The reason is that this algorithm is typically divided into the following stages, with the first stage not distinguishing between text and graphics suitable for vectorization:
- “Path walking” converts pixels into paths
- Paths are simplified into polygons
- Attempts are made to smooth the polygons
Split background and text
First, use an OCR-like tool to identify text regions and generate a mask. Then, remove the mask and have the model regenerate the image through a standard inpainting process to obtain a background image without text.
FLUX-Text: A Simple and Advanced Diffusion Transformer Baseline for Scene Text Editing

Font recognition
Next, we need to identify the style attributes such as font and font size within the text area.

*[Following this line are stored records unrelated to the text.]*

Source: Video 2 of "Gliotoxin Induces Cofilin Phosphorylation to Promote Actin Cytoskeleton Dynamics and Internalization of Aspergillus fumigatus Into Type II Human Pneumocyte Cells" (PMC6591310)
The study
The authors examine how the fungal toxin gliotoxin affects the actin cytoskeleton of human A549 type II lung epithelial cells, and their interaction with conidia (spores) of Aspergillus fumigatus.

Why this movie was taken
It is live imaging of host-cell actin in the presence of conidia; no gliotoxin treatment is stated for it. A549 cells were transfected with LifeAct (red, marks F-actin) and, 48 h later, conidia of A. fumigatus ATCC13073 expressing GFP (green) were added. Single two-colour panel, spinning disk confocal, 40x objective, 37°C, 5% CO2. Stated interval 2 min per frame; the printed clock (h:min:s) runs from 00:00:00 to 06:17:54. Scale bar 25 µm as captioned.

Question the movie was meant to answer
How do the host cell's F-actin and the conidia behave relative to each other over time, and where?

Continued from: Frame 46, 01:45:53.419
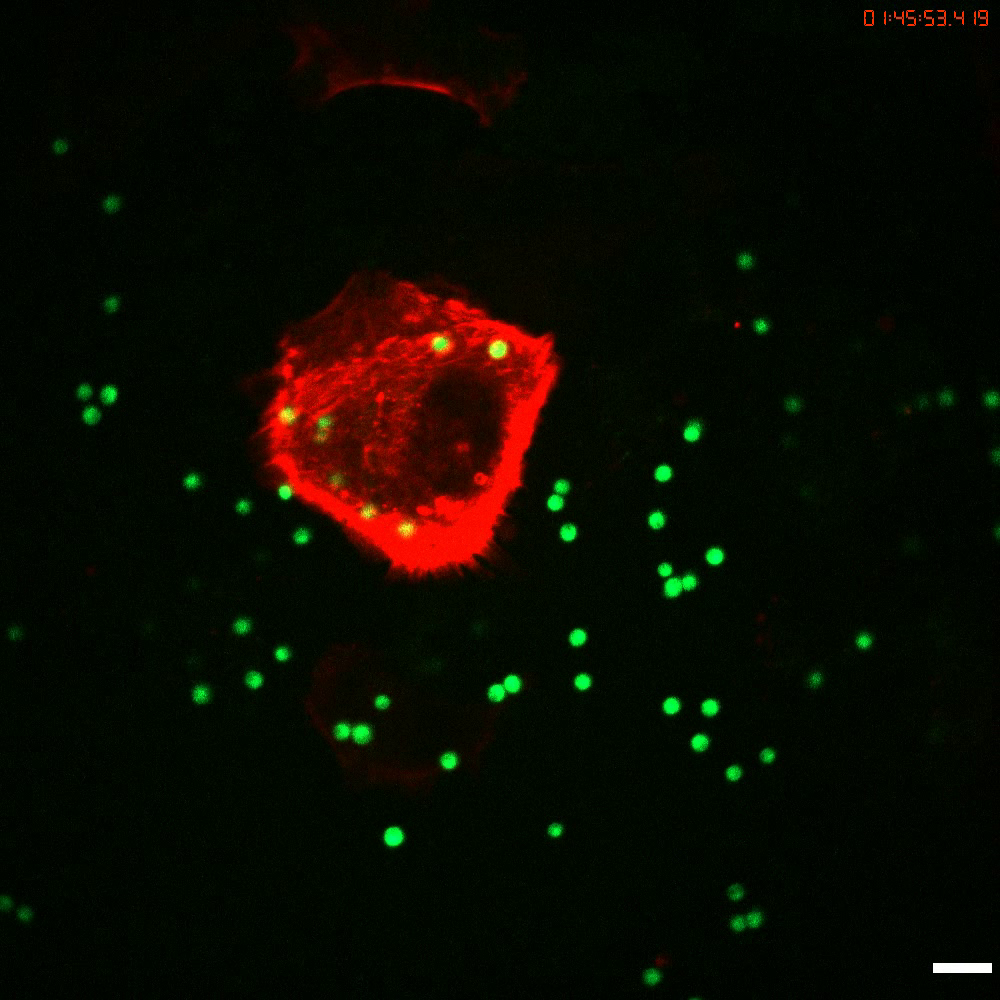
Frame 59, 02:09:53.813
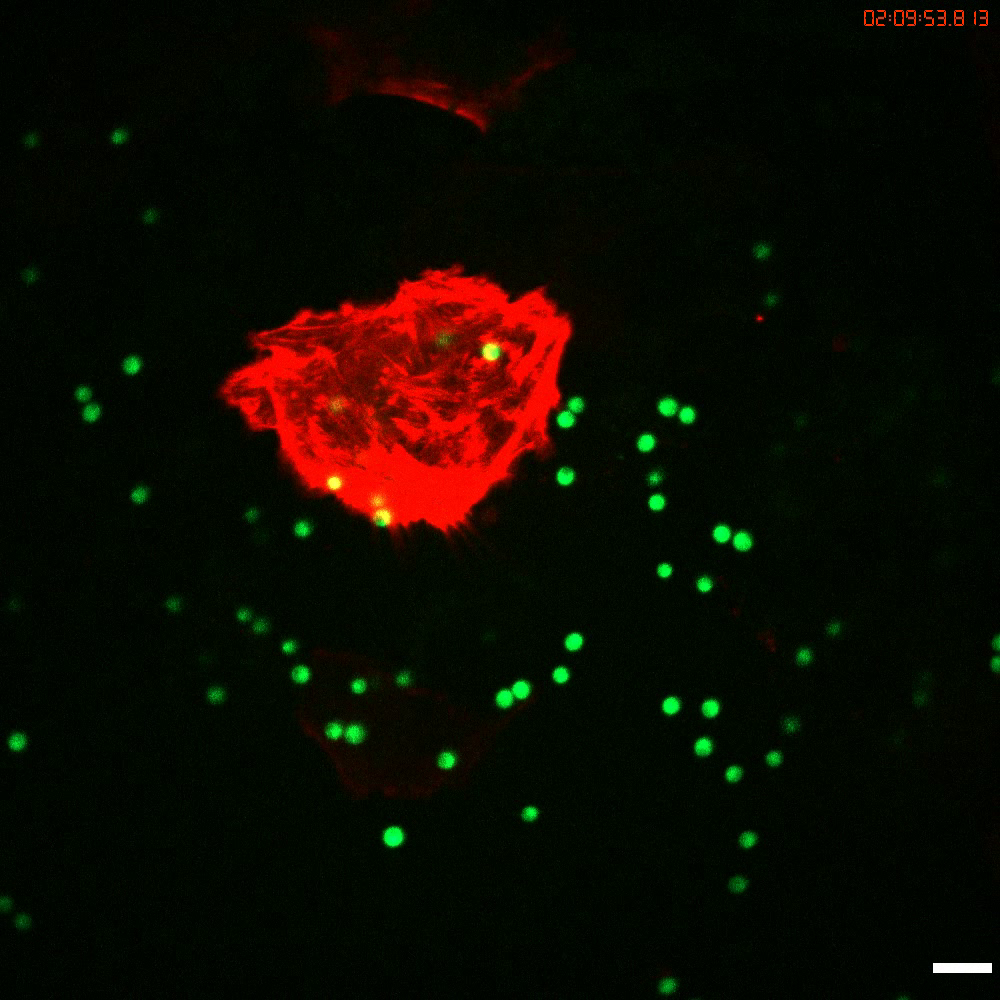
The cell goes on withdrawing its former tail side while spreading a new protrusion from its flank at the broad end. The tail-side margin retreats by over two conidium widths, leaving short retraction fibres. The flank protrusion is faint from about 1:50, as expected of a thin lamella near the substrate. This is the clearest protrusion paired with retraction so far, although the top margin barely advances.

The corner conidium gives the best sign of an actin response yet. A closed LifeAct ring fits its outline and is clearest from about 1:50 to 2:08, even where the spore lies over the dark nuclear region, clear of the bright cortex. Spores outside the cell show almost no LifeAct signal, so this is host actin. The ring fades by 2:10 while the spore stays bright, as after closure, or because focus moved. The spore barely moves throughout, which favours stable attachment or enclosure.

About eight conidia now overlap the cell. One from the flank becomes embedded in dense edge actin and travels inward with the margin, so it is held firmly; four over the interior dim, probably rising above the focal plane. In the last view, fibres replace the nuclear oval and a neighbour's fibres appear too, so focus has probably dropped to the base. The GFP picture there repeats the previous one and cannot show the spores' depth.

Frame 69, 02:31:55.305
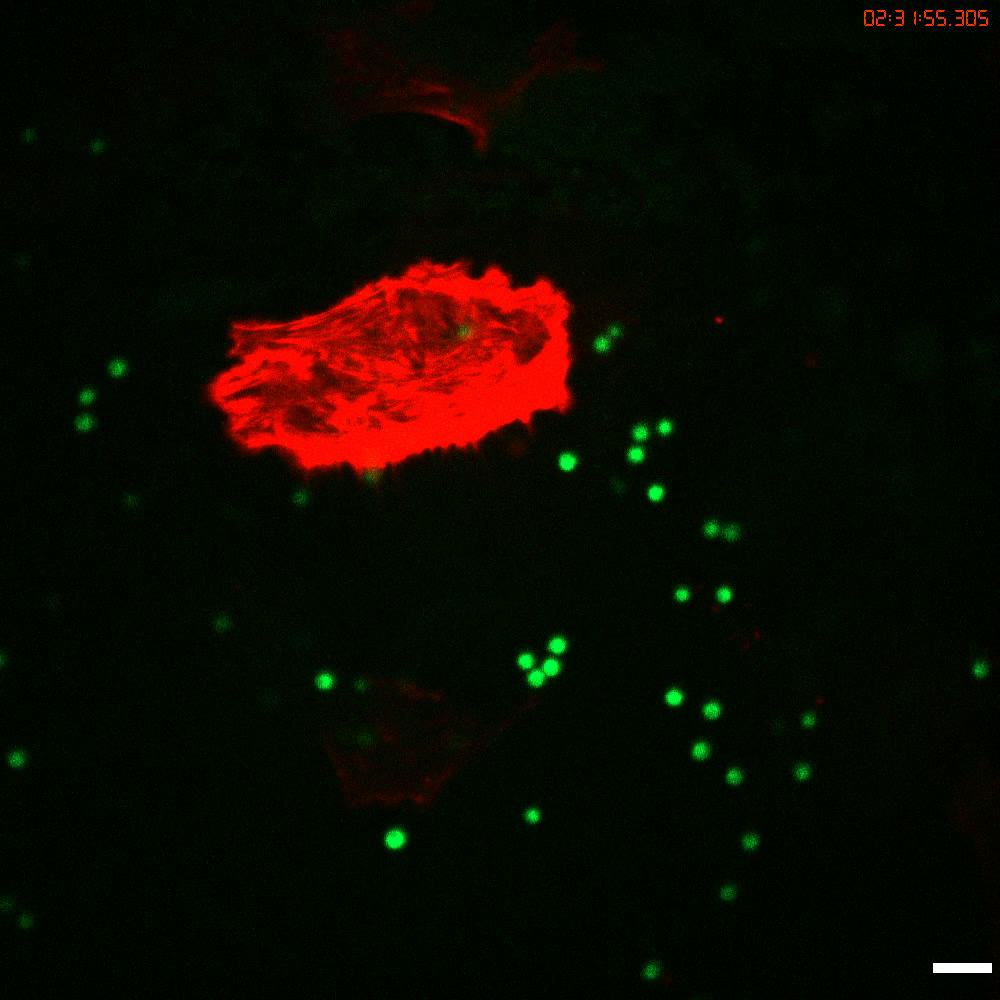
The cell shortens along its old tail axis and reorganises across it. The former tail side withdraws by more than three conidium widths while the opposite margin holds and the flank protrusion gains slightly. Stress fibres increasingly run along the new long axis, toward that flank, and dense actin thickens behind the straightening, retreating edge, probably through actomyosin contraction as tension shifts to the remaining adhesions.

Higher focal sections at about 2:18 and 2:30 hide the basal fibres but show the corner conidium bright within the cortical outline. It therefore lies above the base. Its LifeAct ring is no longer clear in either section, which would fit a transient ring around a closing phagosome but proves nothing alone. It moves inward by over one width by 2:26, so it is not fixed.

Most other spores that overlapped the cell at 2:08 are faint or missing even in these higher sections. They probably sit higher still, on the upper surface, or have been lost, so lying over the cell did not guarantee uptake. A margin conidium travels about two widths inward but ends at the actin boundary, favouring surface attachment.

Away from the cell, four conidia gather into a cluster, perhaps moved by an unlabelled neighbour.

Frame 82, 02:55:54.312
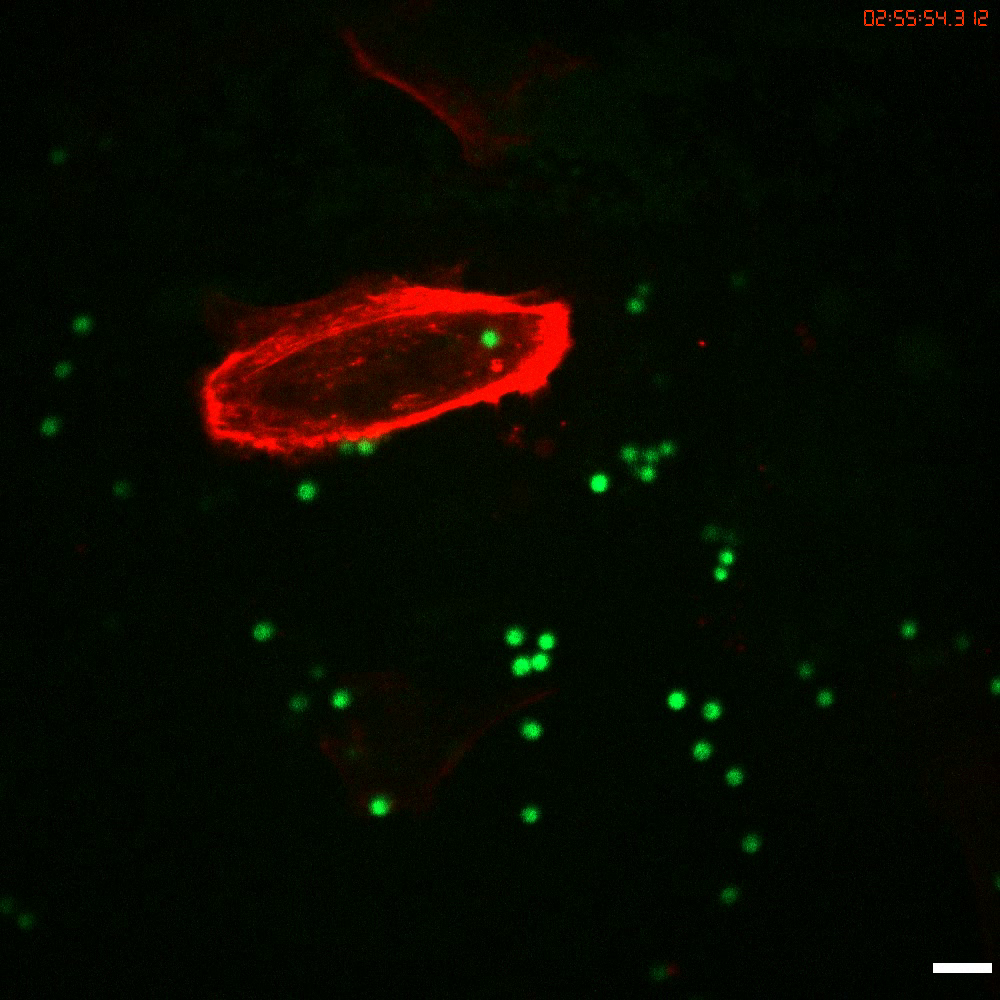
The cell stops its net retraction and elongates slightly sideways, while one interior conidium stays with it. Up to about 2:54 the old tail-side margin largely holds, and the flank at the end of the new long axis gains roughly one conidium width. Stress fibres still point that way, so tension probably remains aligned with adhesions there.

The interior conidium brightens and dims with focus until about 2:46, then stays bright to 2:56 while basal fibres are in view and most outside conidia do not brighten. It has therefore probably settled closer to the base, which would fit enclosure, though a pocket in the upper surface is possible. In the last view the basal fibres abruptly give way to a cortical outline, almost certainly a higher focal section, but the GFP picture there repeats the previous one. It cannot show whether the spore lies at that height. No LifeAct rim marks its position. This is weak evidence against uptake, because strong LifeAct expression itself suppresses actin rings around conidia in A549 cells (PMC8198894). A small nearby actin-rich ring holds no conidium.

The margin conidia stay at the actin boundary, supporting surface attachment. Outside, loose conidia join existing groups, probably moved by unlabelled neighbours.

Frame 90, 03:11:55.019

TextStyleBrush: Transfer of Text Aesthetics from a Single Example
Adobe Photoshop provides Match fonts:
whatfontis provides a public API that matches the closest font in its font library to a specified area within an image.
[
{
"title": "Abril Fatface",
"url": "https://www.whatfontis.com/FF_Abril-Fatface.font",
"image": "https://www.whatfontis.com/img16/A/B/FF_Abril-FatfaceA.png"
}
]Finally, overlay all the layers.
MCP
MCP: What It Is and Why It Matters:
Instead of only having a GUI or API that humans use, you get an AI interface “for free.” This idea has led to the concept of “MCP-first development”, where you build the MCP server for your app before or alongside the GUI.
Figma MCP Server can manipulate Figma API.